Le coach écoutait attentivement, sans l'interrompre. Il laissait l'émotion s'exprimer, la pièce emplie du silence respectueux de la compréhension. Robert se sentait fatigué, cette fatigue qui n'est pas physique mais celle de l'âme, une lassitude de combattre sans fin ces vagues de chagrin. Ses objectifs de vie étaient en suspens, comme mis sous cloche le jour de la disparition d'Élise. Il aspirait à les dépoussiérer, à les remettre en mouvement, mais la simple idée de les toucher ranimait une culpabilité sourde.
« Ces images, ces sons, » reprit le coach d'une voix calme, « ils sont si vifs, si intenses, n'est-ce pas ? Comme si elle était là, à chaque instant, dans votre esprit. »
Robert acquiesça, les yeux toujours mi-clos, les images se superposant à la réalité, floutant les contours de la pièce.
« Oui. C'est… c'est une torture douce. Je ne veux pas qu'elle parte, mais je ne peux plus vivre comme ça.

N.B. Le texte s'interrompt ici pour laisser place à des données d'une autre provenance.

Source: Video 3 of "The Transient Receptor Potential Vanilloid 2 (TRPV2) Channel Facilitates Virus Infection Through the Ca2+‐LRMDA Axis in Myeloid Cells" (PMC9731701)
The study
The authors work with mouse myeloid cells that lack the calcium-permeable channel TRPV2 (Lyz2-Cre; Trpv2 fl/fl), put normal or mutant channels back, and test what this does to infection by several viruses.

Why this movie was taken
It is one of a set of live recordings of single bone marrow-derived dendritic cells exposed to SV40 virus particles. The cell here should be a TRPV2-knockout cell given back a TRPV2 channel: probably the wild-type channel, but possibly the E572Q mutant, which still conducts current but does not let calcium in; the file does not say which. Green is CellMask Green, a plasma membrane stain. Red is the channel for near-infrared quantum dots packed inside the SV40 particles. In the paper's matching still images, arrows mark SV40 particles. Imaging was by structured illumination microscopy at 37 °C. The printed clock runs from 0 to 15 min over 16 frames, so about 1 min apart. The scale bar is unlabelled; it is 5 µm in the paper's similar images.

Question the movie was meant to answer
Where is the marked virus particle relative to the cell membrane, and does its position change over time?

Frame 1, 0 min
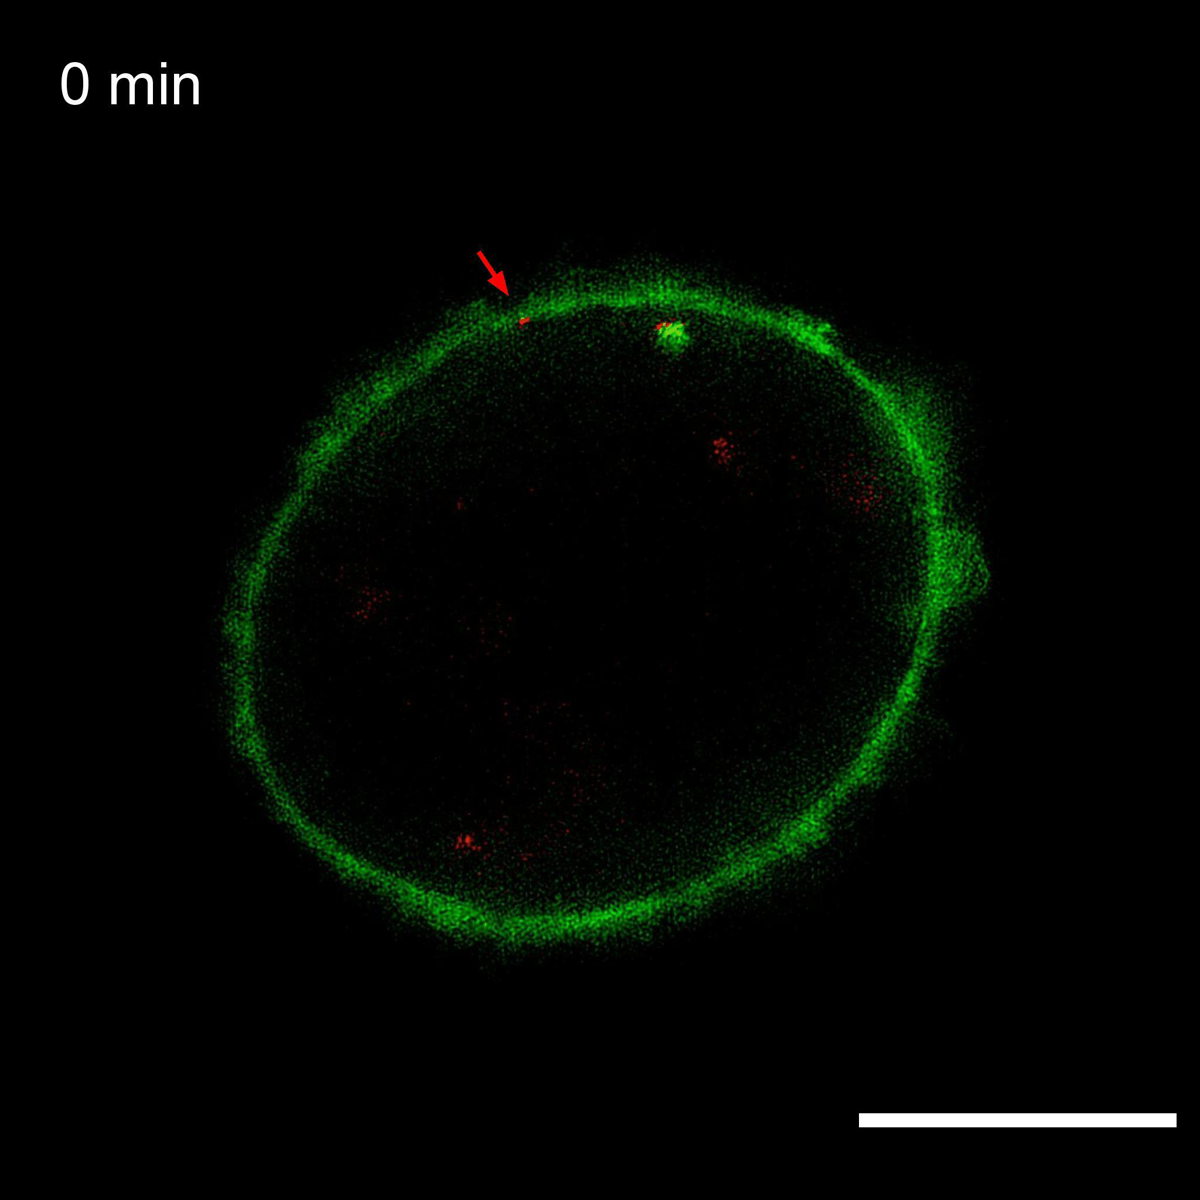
A dendritic cell samples its surroundings by continually ruffling and internalising its plasma membrane, and SV40 can exploit that uptake. SV40 is a non-enveloped virus about 45-50 nm across. In other cells its VP1 coat binds the ganglioside GM1, curves the membrane inward and enters by endocytosis, travelling through endosomes to the ER. TRPV2 admits calcium, which could alter the cortical actin and membrane mechanics that govern this inward step. The experiment asks whether a particle on a knockout cell given back a TRPV2 channel stays at the surface or moves inside.

At time zero the cell is rounded, roughly 11 µm across, with a continuous CellMask-stained membrane and a few bulges that are probably ruffles or small blebs. The arrowed quantum-dot signal lies on the inner edge of the membrane band, so the particle is at the surface or just beginning to enter; the band is too thick relative to a virion to tell which. Nearby, another quantum-dot signal caps a CellMask-positive body about 0.5 µm wide just beneath the membrane, probably an endocytic vesicle or an infolding cut in cross-section. The fainter, speckled signals deeper in the cell may be virus taken up earlier, particles out of focus or background.

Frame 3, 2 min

C'est comme si j'étais dans une bulle, et chaque fois que j'essaie d'en sortir, ces souvenirs me tirent en arrière. »
Il y avait un mélange de chagrin et d'une étrange résignation dans sa voix, l'habitude d'une douleur devenue presque une compagne. Le coach savait que le travail serait délicat. Il ne s'agissait pas d'effacer, mais de transformer. ''Le brouillage'' serait l'outil pour dissocier l'intensité émotionnelle de ces précieux souvenirs, une technique magnifique qui permet de modifier ce que l'on ressent. Pour faire très simple, imaginez que sur une échelle de 1 à 10, vos émotions soient actuellement à 9 ou 10. Le brouillage vous permettrez de faire baisser cette intensité. La résolution n'était pas l'oubli, mais la capacité de se souvenir sans que la douleur ne paralyse. Le chemin serait long, mais une première étape venait d'être franchie : Robert avait enfin nommé son fardeau, et il était prêt à le déposer.